Lost in TimeZedelgem POW camp—fading from memory and into the earth

Removed from collective memory, a forgotten black page from the post-WWII past. Memory of the thousands of the German prisoners of war held by the Allies here is virtually non-existent. The Zedelgem POW camp has been crumbling and fading into the weeds. Conditions at the camp cannot compare in any way to what prisoners of Nazi Germany were forced to endure. Still, conditions here were bleak at best.

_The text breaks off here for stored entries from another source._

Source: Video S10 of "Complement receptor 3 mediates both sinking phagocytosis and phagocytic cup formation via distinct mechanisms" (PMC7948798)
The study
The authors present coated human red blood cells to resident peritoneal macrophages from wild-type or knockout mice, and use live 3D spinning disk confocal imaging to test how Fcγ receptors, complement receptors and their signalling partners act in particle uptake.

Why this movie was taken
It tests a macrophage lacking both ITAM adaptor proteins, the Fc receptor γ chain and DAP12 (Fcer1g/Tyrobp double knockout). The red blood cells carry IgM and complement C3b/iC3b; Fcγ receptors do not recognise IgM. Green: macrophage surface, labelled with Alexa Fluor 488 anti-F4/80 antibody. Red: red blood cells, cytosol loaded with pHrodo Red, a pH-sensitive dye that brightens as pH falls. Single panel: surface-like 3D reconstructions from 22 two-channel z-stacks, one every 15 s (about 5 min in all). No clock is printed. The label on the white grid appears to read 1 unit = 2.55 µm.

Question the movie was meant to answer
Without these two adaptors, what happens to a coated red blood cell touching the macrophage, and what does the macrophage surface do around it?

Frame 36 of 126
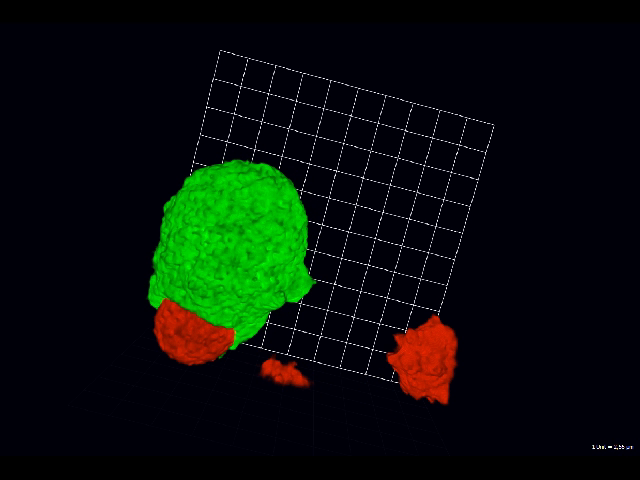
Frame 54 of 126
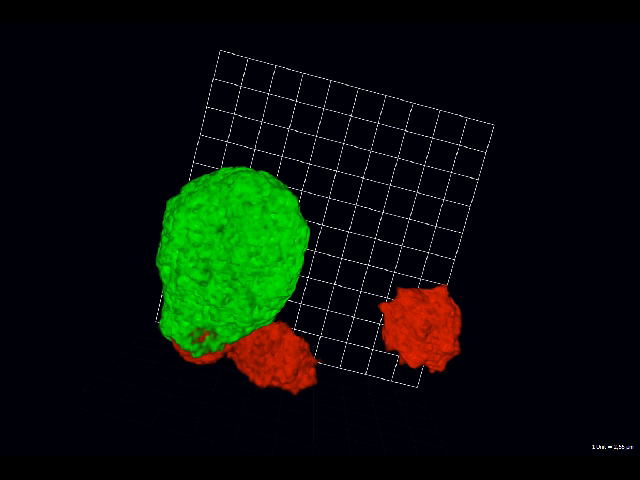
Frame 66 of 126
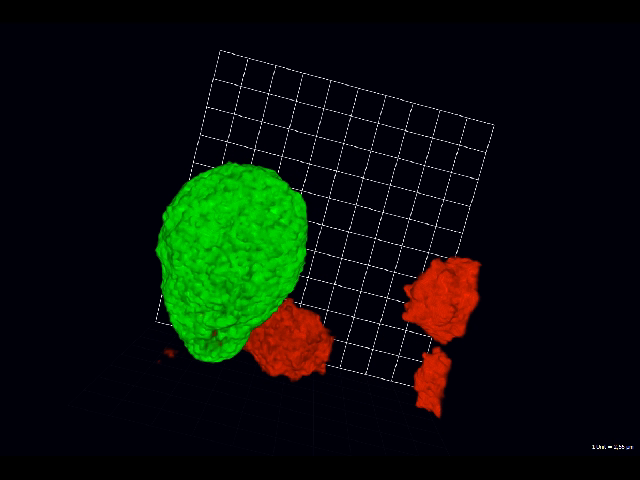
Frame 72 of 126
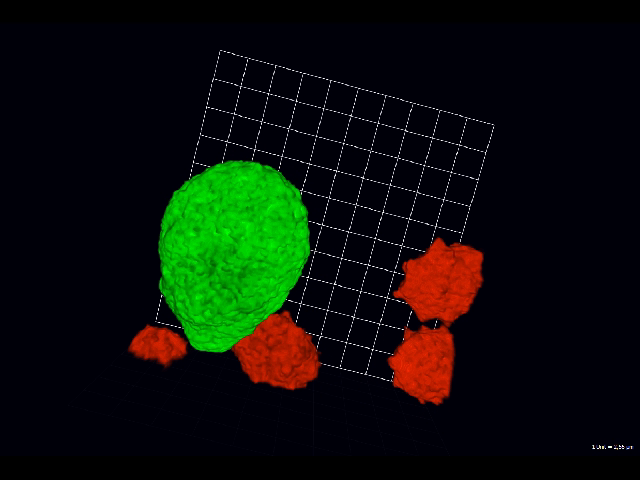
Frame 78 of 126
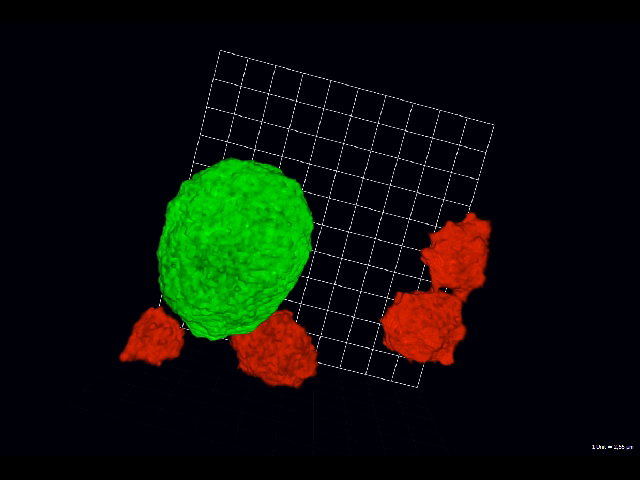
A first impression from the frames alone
A protruding cup covers the complement-coated prey, and the prey-containing end is drawn in only afterwards. Seen: between frames 36 and 54 the F4/80-labelled edge sweeps about 3 µm across the prey while the prey's outer end barely moves. The bulge then retreats by roughly 2 µm between frames 66 and 90, starting about when the last visible prey disappears. The rear of the macrophage shifts only about 0.5 µm, so most of the retreat is not whole-cell drift. Known: complement-coated prey are classically described as sinking in, and β2 integrins can use FcRγ and DAP12 to recruit Syk. Inference: without these adaptors, cup extension persists by another route, and closure may trigger a switch from protrusion to contraction or restored cortical tension.

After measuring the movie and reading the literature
Prey is covered and drawn in together
A macrophage lacking two signalling adaptors seems to cover a red blood cell first and pull it in afterwards, but measured from the macrophage's own rear the cell-plus-prey unit was already shortening about a minute before the prey disappeared from view.

The proposed switch from covering to pulling came out against in this movie's own macrophage frame, and only 2 of 6 events (S13 and S14) show a step at coverage. The actin, myosin and tension tests that the mechanism needs cannot be run here.

The image-frame observation is real. A macrophage without FcRγ and DAP12 sends its green rim 3.2 µm along a complement-coated red cell between 90 and 135 s, while the prey's outer end moves 0.7 µm inward. The bulge peaks at 150 s, when only red specks remain. From frame 66 to 90 it retreats 1.5-2.1 µm, with a rear shift of 0.5 µm.

Measured from the macrophage's rear, the order blurs. During coverage the rear moves toward the prey, so the tip comes inward by 1.35 µm as the rim advances 2.5 µm. Rear-to-tip length falls at about 1.8 µm/min before the prey vanishes and 1.6 after. Earlier, from 0 to 90 s, the tip moved outward by 2.6 µm. Figure 7 sections this same cell at 135 s: the prey is a wedge, broad face deep inside and tip partly uncovered. The movie shows less red at that nominal time, so closure time depends on view or threshold.

Sister movies are mixed. Relative to the rear, the inner prey face advances beneath a nearly static tip in S11, S12 and S14, but not in S13, where most apparent sinking is whole-cell movement. S13 and S14, single Tyrobp knockouts, do shorten by 2-3 µm from about the moment of tip coverage. S11's tip withdraws while exposed, S12 does not speed up on enclosure, and the wild-type cup in S3 stays out. None of the three double-knockout events supports a switch.

The best account is that enfolding and inward movement overlap while the stretched macrophage and squeezed prey round up. The overlap is seen; the mechanical cause is inferred. Active contraction, and whether Src-family or other signals drive the remaining protrusion, are untested.

The authors already call this event a combination of sinking and protrusive activity, describe phagosomes rounding after passage and suggest Src-family kinases. In neutrophils, outward push followed by rounding and inward movement is established. What remains new is the timing, from one cell in projection: a largely ordinary case. Tracking inner face, tip and rear in many original stacks would settle whether the two step-like events are a class.

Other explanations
1. First reader's strict order: protrusive cup over a stationary prey, drawn in only after (about 10%). For: image-frame tracks, S10; S13 tip and inner face nearly fixed to the rear during coverage. Against: S10 macrophage frame (-1.35 µm during coverage), wedge section, S11, S12, S14 inner faces.
2. Closure triggers an active contraction (about 8%). For: S13, S14 timing. Against: S10 no change of rate; S11 tip retreats (11.45 to 9.86 µm, frames 183-201) while still uncovered; S12 no speed-up after enclosure (rear-to-tip -1.9 µm in the 4 min before, -1.3 µm in the 4.75 min after); S3 bulge moves outward, not inward. No reporter.
3. Tilt in depth or a display threshold (about 10%). For: figure and movie disagree on exposed red at 135 s. Against: silhouette and long axis shorten, which threshold alone would not give.
4. Whole-cell drift or the second red cell (under 5%) for frames 66-90: rear shifts only 0.5 µm and the second cell does not follow the bulge. Drift does matter earlier and after 240 s.

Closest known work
Nearest opened: PMC7948798, the source: same cell, same mixed mode; what is left is only the tracked overlap and timing. PMC3029235 (passages opened): neutrophils push zymosan outward about 1 µm, then draw it in by cortical tension and round up, without evidence of a significant myosin pull. Same: outward then inward motion, rounding. Differs: neutrophil, rigid bead, no complement-receptor adaptor knockout. PMC8191298 (commentary, opened): sinking, ruffles and cups, spherical phagosomes; no order. PMC8585483 (passages opened): Arp2/3 and myosin-II in closure on IgG targets; different receptor. PMC7291270, PMC7744523: not opened, search entries only.

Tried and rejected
Needed and not possible here: inner prey face over time in S10 (opaque rendering; no raw stacks), many cells, actin/myosin/tension readouts. Needed and came out against: change of rate at closure in the macrophage frame of S10 (none clear). Circle fit for prey centre rejected: fitted radius fell 46 to 36 px, so the prey is not a rigid sphere. My earlier use of S13 as evidence of sinking during coverage is withdrawn: most of that shift is whole-cell movement. WT S3: bulge centroid x 195 to 190 px, outward after closure. S11 and S14 rows with prey area jumping to 47-61 µm² are merges with neighbours and were ignored. S11-S14 are single sections, so out-of-plane movement is not excluded. Searches 27 and 39 found no closure-triggered step for complement receptors; weak evidence.

Our interest in Zedelgem is in the internment there of Baltic POWs who had served in the Waffen-SS units on the Eastern Front resisting the Soviet re-invasion of their homelands. For the Latvian Legionnaires held there, it is a microcosm of the post-WWII experience which remains with us, now 79 years later: labeled as Nazis, their self-help organization Daugavas Vanagi—founded in the camp—denounced by the Soviets and in popular Nazi-hunting literature to this day as harboring and protecting Hitler's Holocaust perpetrators.

In The History of the German prisoners of WW2 (Zur Geshichte der deutschen Kriegsgefangenen des 2. Weltkrieges), Helmut Wolff writes that the condition of the POWs was so poor that it sparked rumors that a prior film about the concentration camp Bergen-Belsen was actually shot in Belgian POW camps.[1]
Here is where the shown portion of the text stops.